### SUPPLIED MATERIAL

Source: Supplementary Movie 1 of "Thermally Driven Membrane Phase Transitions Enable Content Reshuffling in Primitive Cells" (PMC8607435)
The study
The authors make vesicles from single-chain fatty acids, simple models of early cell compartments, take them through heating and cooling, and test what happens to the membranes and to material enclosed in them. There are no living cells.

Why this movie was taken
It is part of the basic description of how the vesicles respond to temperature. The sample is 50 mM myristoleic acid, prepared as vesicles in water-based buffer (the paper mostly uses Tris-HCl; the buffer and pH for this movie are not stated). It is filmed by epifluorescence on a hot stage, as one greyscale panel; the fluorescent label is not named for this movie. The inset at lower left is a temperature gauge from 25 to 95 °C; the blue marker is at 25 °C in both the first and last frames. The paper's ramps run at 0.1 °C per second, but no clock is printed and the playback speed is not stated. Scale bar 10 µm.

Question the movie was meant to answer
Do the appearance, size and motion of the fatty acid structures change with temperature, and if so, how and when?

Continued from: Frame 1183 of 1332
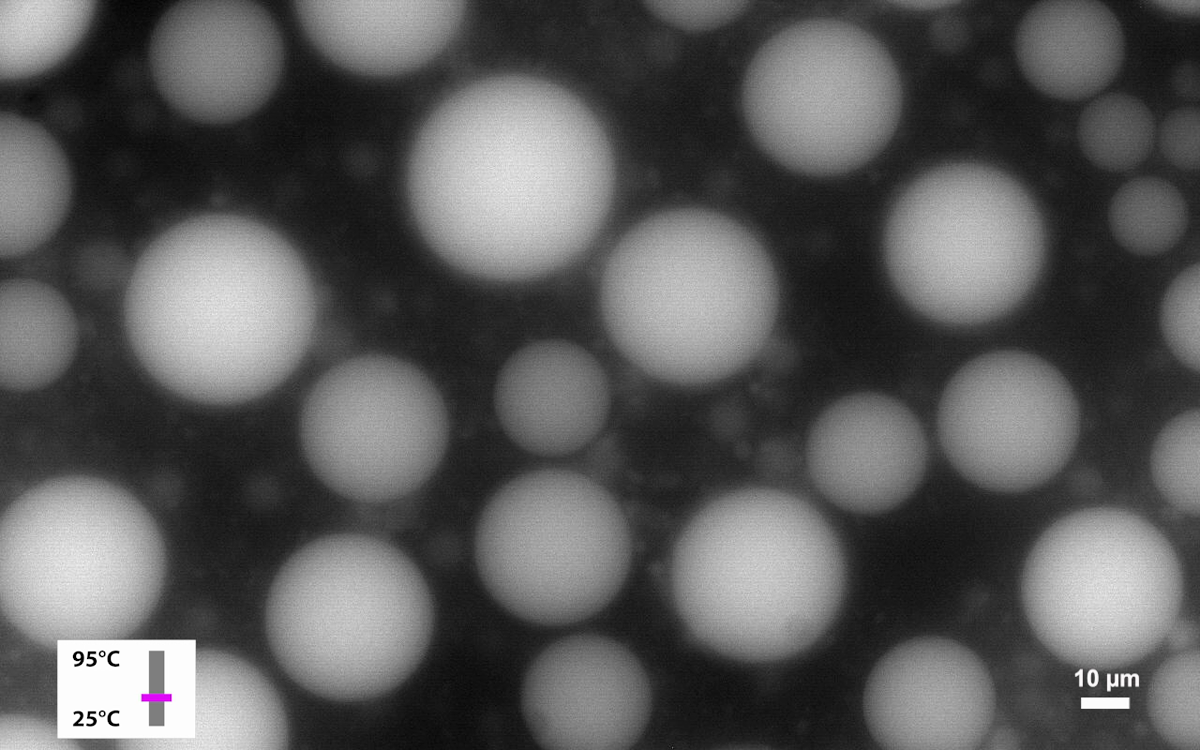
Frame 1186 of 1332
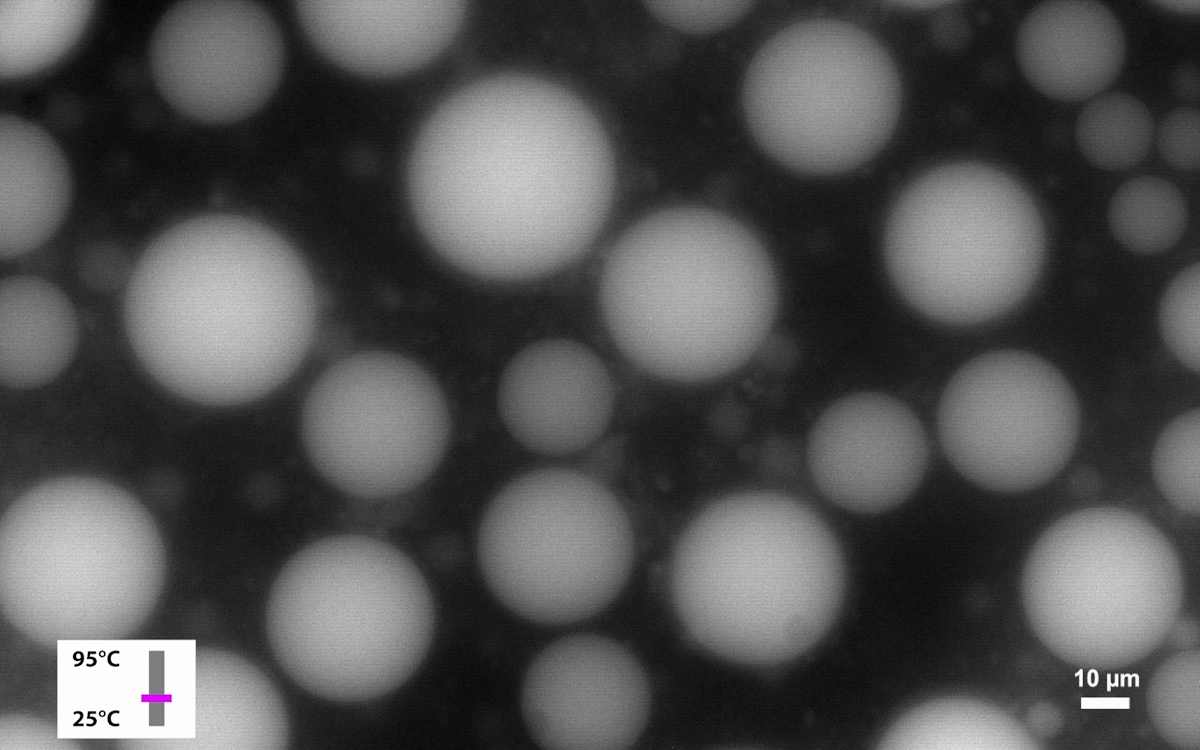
The fatty acid is still liquid oil at about 50 °C, and films between droplets can still rupture. At the lower right, a droplet of about 27 µm vanishes within two frames, and a larger, brighter cap takes its place at the bottom edge. The visible arc suggests a body of roughly 38 µm, so the droplet probably merged with one just outside the field. Its partner, about 33 µm if volumes pooled, was never seen, so this merger cannot test the size rule. Drift out of view is less likely, because neighbouring droplets shift only about a micrometre.

Coming so soon after the last merger, it shows that coalescence continues during cooling, though two events do not establish a faster rate.

Two droplets near the bottom carry a dim round patch about 5 µm wide, but the same spots sat at the same places before any droplet existed, so they are marks in the imaging path and not water pockets. No membranes or other sign of rehydration is visible yet.

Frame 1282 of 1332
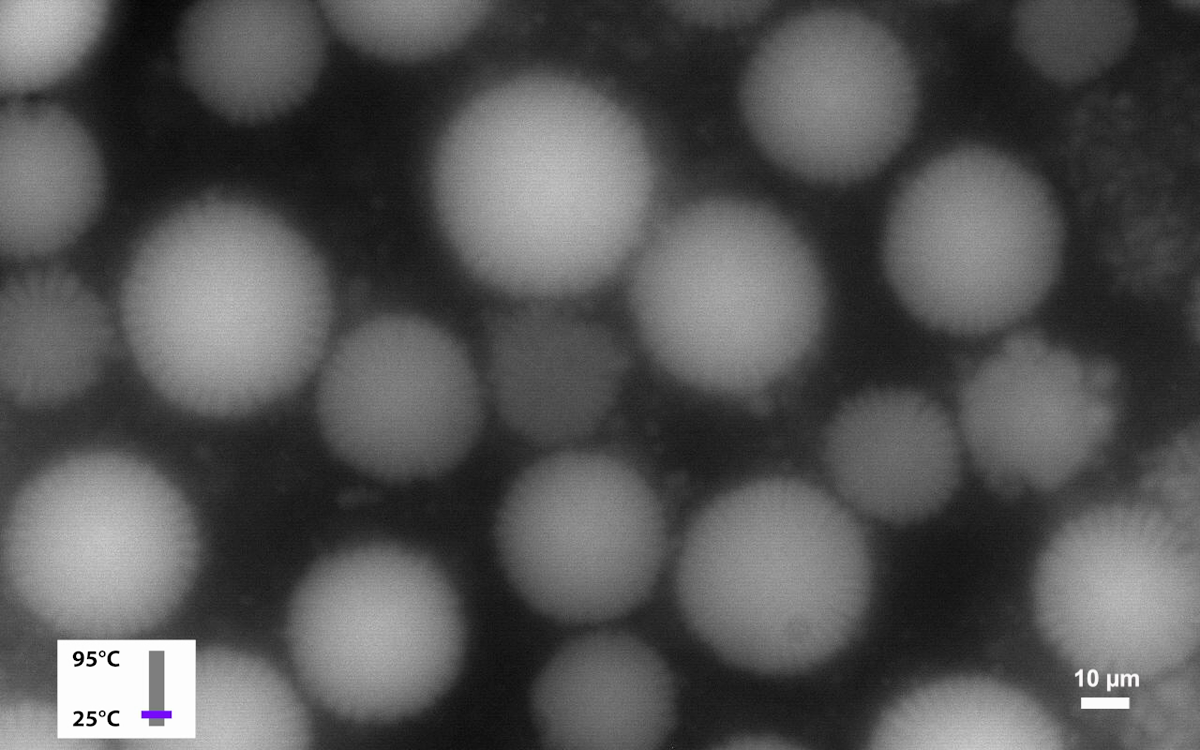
The fatty acid is now turning from oil back into hydrated, probably membrane-like structures as cooling passes from about 50 to 33 °C. At the upper right, three of the smallest droplets dim and roughen from about 45 °C, then by about 36 °C break into a granular cloud of roughly 1–2 µm bodies. Another, about 30 µm across, later grows round buds. Fine radial ridges spread around many larger rims from about 40 °C down.

Recharged headgroups probably draw in water and stack into bilayers at the surface, pushing outward like myelin figures; vesicle walls are not resolved. Swelling supports uptake: the largest droplet widens from about 44 to 47 µm, and a central one from 25 to 28 µm while dimming by nearly a third, more than the largest, as dilution of its label would predict. Small droplets change first, fitting their greater surface per volume, so the earlier 1–3% widening may have been the start.

No merger is evident, even where large droplets touch, perhaps because lamellar coats block film rupture. The reversal is real but hysteretic, starting far below the heating transition.

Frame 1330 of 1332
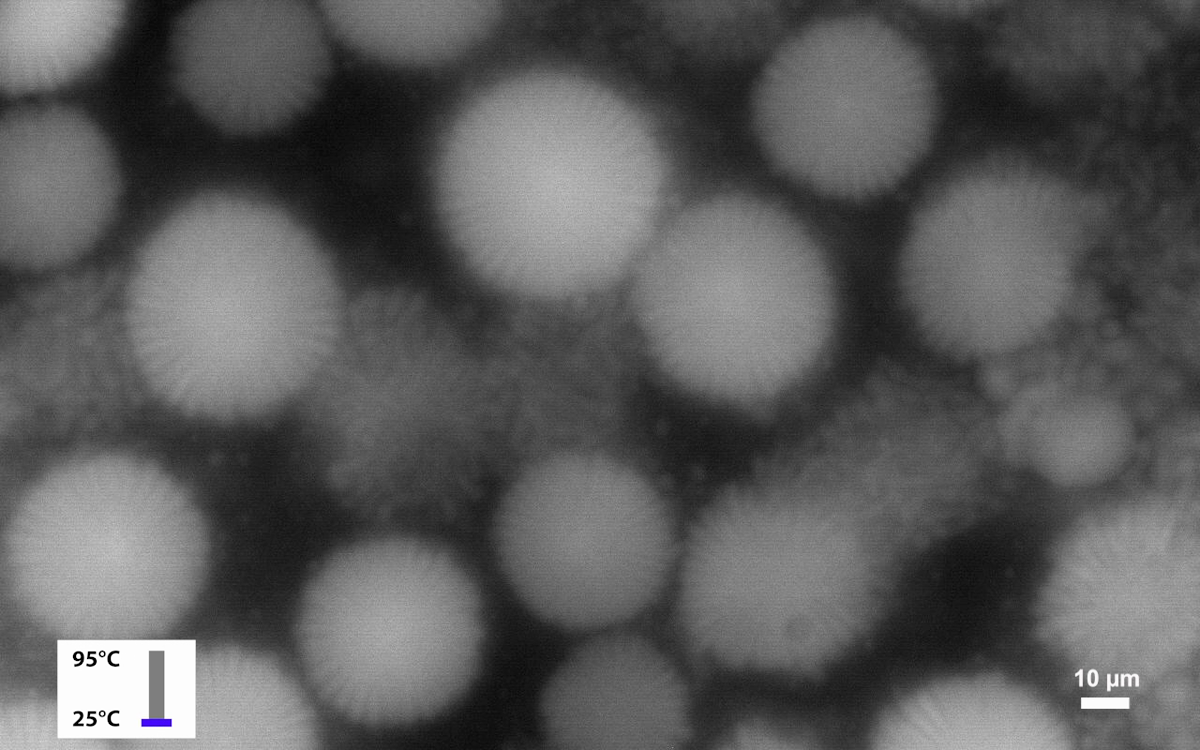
The fatty acid's return from oil to hydrated structures now speeds up, as cooling reaches 25 °C. The dim, swollen central droplet turns ragged and granular first. Right of centre, a 28 µm droplet grows coarse ridges, then loses its outline and spreads into a dim granular cloud, probably of vesicles. A 34 µm droplet left of centre stays compact longer, then disperses. The budding droplet sheds material mostly to one side, leaving a smooth core of about 21 µm, so hydration probably strips oil from the surface inward.

Large droplets mostly persist, widening slightly (the largest from 47 to 48 µm) as their ridges deepen. Size is not the only control, as I had implied: a 30 µm droplet at the bottom remains whole while the 34 µm one breaks up. Two larger droplets blur beside clouds, through local breakup or overlap. No merger is evident.

The cycle is thus chemically reversible but unfinished: at the starting temperature, oil, ridged droplets and granular clouds coexist. Vesicle walls remain unresolved, and renewed encapsulation is untested.

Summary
Myristoleic acid moves between hydrated membrane and oil as heat shifts chain packing, hydration and probably headgroup charge. Times below assume the paper's 0.1 °C per second ramp, about 1.8 s per frame. From 25 °C, separate bodies of 1–8 µm, probably vesicles, persist to about 80 °C (frames 1–316, about 9 minutes), jostling and drifting while they lose contrast against a nearly steady background. Around 90 °C, smooth droplets appear and grow (by frame 400). The name "oil" is an inference, supported by rapid rounding and by large mergers that conserve volume rather than surface; small mergers run about 5–8% wider than that, probably because unresolved bodies join too. At 95 °C, for roughly 15 minutes, droplets coarsen from at most 9 µm to about 42 µm, mainly by coalescence, in bursts separated by pauses. Cooling begins near frame 927, yet droplets remain liquid to about 50 °C, with a few late mergers (frames 1156–1186). From about 45 °C the smallest droplets dim and roughen, then break into granular clouds, and larger ones grow radial ridges (frame 1282). At 25 °C the conversion is incomplete (frame 1330).

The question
Yes: appearance, size and motion all change with temperature. Small bodies become large smooth droplets around 90–95 °C (frames 316–400), which coarsen to tens of micrometres (frames 493–988) and turn ridged or granular below about 45 °C (frames 1186–1330). Motion first speeds up: mean-square jostling steps rise three- to fivefold between about 27 and 87 °C, roughly as hotter, thinner water predicts. It then gives way to nearly stationary droplets that move mainly when they merge. The movie answers clearly for appearance and size, and partly for motion, because flow, focus and possible attachment to the glass confuse it. It does not prove molecular structure: bilayers, protonation and leakage are unresolved, and one sample with an unnamed label cannot show how general the temperatures are.

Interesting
1. Conversion is strongly hysteretic: droplets form near 90 °C but visibly rehydrate only below about 45 °C. Slow water entry or a barrier to forming bilayers could explain this. The gap is certain here, its cause is not. Holding at 60 °C during cooling, varying ramp rate, and comparing Tris with a buffer whose pH changes little with temperature would separate kinetics from equilibrium.

2. Rehydrating droplets develop ridges, swell (the largest from 44 to 48 µm, roughly a third in volume if spherical) and sometimes disperse, and size alone does not decide which. This suggests myelin-like growth that might enclose surrounding solutes. I am moderately sure of hydration, unsure of encapsulation. Polarized light, X-ray scattering and a water-soluble dye added before cooling would test both.

3. Touching droplets wait, then merge in cascades, while well-spaced ones widen slowly, by about 15–25% over most of the hot hold, and none is seen to shrink. Charged soap may stabilize the water films. Heating could thus pool lipid and oil-soluble cargo from many compartments. I am confident about coalescence, not about mixing. Differently labelled populations and varied pH or salt would test this.

######

→ WORK ITEM: Could you retype exactly the lines from the first one of the records through the line containing "Why this movie was taken", both included, and nothing more?

→ THE ANSWER:
Source: Supplementary Movie 1 of "Thermally Driven Membrane Phase Transitions Enable Content Reshuffling in Primitive Cells" (PMC8607435)
The study
The authors make vesicles from single-chain fatty acids, simple models of early cell compartments, take them through heating and cooling, and test what happens to the membranes and to material enclosed in them. There are no living cells.

Why this movie was taken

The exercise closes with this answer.